Автор книги: Алексей Цветков
Жанр: Прочая образовательная литература, Наука и Образование
Возрастные ограничения: +16
сообщить о неприемлемом содержимом
Текущая страница: 2 (всего у книги 15 страниц)
Так или иначе то, что начали Эйзенштейн и компания, поддержано в мире. Во Франции 30-х Жан Ренуар, сын знаменитого художника, создает марксистское кино – «На дне», «Жизнь принадлежит нам», «Преступление господина Ланжа» и его теорию во французской коммунистической прессе вместе с Луи Арагоном. Возникает свой кинематограф вокруг компартии и радикальных профсоюзов. Всех их очень мобилизует Гражданская война в Испании, которая многими воспринимается как начало международной революции. И поддержка левых в Гражданской войне в Испании впервые проявляет такое явление, как «голливудский марксизм». Выясняется вдруг в конце 30-х, что многие голливудские сценаристы исповедуют социалистические идеи, и некоторые режиссеры тоже, и актеры. Выходят американские фильмы «Блокада» и «Испания в огне» по сценарию Хемингуэя. В 40-м году Уолт Дисней увольняет своего главного художника, создателя большинства персонажей, за то, что он оказался марксистом, создал внутри компании «Дисней» профсоюз и пытается организовать забастовку. Для Диснея, человека правых взглядов, это было травмой, он уволил половину своих сотрудников и создал антикоммунистический союз кинематографистов с целью выявления революционной угрозы в Голливуде. Одним их главных доносчиков, стукачей, информаторов о тайных марксистах становится молодой голливудский актер Рональд Рейган, будущий президент США. ФБР начинает выяснять, не проникают ли идеи левых в массовое кино, повсюду выискивается скрытая коммунистическая пропаганда. Во времена маккартизма, уже после мировой войны, настоящие антикоммунистические чистки в Голливуде происходят. Вынуждены уехать из страны даже Чарли Чаплин и Орсон Уэллс, которые никакими марксистами не были, конечно, но подозревались. Хотя «Гражданин Кейн» Уэллса вполне можно трактовать как антикапиталистический левый фильм. И в поздних фильмах эмигрировавшего Чаплина, начиная с «Мсье Верду», неким обратным образом появляется марксистская тема. Поразительно, что Чаплин пророчески предсказал свою судьбу в знаменитой сцене из «Новых времен», где Бродяга «случайно» становится во главе пролетарской демонстрации с красным флагом и тут же попадает в полицию. Жизнь буквально воплотила эту комичную сцену в судьбе режиссера ровно через десять лет.

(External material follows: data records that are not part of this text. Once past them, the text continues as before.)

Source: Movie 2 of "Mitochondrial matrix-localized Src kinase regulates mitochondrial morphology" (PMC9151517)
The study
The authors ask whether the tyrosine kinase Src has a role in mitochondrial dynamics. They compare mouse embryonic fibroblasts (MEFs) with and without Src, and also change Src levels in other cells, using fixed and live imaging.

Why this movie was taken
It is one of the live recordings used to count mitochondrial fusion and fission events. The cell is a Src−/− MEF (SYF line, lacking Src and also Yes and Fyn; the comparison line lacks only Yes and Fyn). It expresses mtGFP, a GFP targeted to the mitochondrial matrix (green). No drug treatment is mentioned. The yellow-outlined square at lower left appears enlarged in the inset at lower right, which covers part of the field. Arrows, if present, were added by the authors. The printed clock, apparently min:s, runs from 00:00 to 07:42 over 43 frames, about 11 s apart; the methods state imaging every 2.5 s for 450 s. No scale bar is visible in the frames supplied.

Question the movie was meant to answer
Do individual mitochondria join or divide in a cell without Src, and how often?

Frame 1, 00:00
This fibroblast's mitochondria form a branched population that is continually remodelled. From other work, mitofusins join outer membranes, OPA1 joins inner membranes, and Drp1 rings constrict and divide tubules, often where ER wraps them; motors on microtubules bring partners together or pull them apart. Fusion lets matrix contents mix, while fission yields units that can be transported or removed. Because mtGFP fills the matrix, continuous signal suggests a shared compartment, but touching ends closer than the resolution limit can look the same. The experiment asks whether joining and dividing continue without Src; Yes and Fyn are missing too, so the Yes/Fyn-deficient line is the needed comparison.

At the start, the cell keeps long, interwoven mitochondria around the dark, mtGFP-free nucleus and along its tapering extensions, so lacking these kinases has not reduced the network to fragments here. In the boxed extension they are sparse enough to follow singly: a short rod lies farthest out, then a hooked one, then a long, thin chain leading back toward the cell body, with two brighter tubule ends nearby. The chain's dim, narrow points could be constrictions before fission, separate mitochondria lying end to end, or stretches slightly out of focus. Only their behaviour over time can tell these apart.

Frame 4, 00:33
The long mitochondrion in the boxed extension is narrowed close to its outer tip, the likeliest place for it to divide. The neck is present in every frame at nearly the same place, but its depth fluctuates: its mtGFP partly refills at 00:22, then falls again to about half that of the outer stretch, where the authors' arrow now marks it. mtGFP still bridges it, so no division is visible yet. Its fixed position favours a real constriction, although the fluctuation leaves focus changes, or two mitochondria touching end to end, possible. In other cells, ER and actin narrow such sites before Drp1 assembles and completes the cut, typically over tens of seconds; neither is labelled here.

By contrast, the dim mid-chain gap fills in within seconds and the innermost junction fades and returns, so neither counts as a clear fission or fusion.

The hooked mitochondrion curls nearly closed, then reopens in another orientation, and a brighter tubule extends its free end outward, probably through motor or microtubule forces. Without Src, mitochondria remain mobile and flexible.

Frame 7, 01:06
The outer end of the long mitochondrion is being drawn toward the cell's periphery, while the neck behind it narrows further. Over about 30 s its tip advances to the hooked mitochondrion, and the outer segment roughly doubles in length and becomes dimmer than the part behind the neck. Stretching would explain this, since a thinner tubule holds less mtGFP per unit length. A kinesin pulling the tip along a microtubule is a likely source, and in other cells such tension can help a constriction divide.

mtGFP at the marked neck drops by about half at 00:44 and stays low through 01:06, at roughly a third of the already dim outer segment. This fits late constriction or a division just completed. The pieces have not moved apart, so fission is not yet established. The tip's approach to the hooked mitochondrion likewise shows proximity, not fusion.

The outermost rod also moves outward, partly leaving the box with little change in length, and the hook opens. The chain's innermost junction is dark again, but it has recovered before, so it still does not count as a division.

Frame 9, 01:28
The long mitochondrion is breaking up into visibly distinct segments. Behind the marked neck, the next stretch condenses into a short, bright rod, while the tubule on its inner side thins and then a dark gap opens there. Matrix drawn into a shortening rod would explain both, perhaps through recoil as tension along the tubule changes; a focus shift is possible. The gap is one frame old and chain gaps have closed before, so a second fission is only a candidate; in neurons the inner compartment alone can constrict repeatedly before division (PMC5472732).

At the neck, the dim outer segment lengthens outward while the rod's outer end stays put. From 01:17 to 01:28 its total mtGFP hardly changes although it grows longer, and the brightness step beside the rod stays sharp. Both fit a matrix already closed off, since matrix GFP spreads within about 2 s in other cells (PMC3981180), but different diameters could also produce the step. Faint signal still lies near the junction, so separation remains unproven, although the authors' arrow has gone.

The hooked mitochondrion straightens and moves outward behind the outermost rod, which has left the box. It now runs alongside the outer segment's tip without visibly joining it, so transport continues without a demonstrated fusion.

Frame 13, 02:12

О левых в Голливуде есть как минимум три фильма (снова мой любимый жанр «кино про кино»). Это «Колыбель будет качаться», фильм такой известной пары голливудских левых – Тима Роббинса и Сьюзан Сарандон, он лет 15 назад вышел. Во-вторых, «Трамбо» (2015 года), о судьбе марксистского сценариста, и «Аве Цезарь» братьев Коэнов – комедия, в которой есть заговор сценаристов марксистских вместе с философом Маркузе. Фильм о том, что христианство было массовым утешением раньше, теперь таким массовым утешением стал Голливуд (строго по статье Троцкого, которую я упоминал), а для тех, кого не устраивает ни христианство, ни Голливуд, потому что они сами внутри Голливуда работают, есть марксизм как более элитарная форма самообмана.
Еще есть об этом замечательная статья, а точнее, глава из будущей книги Михаила Трофименкова в журнале «Сеанс» и на их сайте. Трофименков – уникальный рассказыватель политической истории кино: марксизм в Голливуде, как японские и немецкие левые «герильерос» были связаны с независимым кинематографом своих стран, как алжирский кризис во французском кино сказался – любимые его темы, и никто лучше него этого не делает по-русски.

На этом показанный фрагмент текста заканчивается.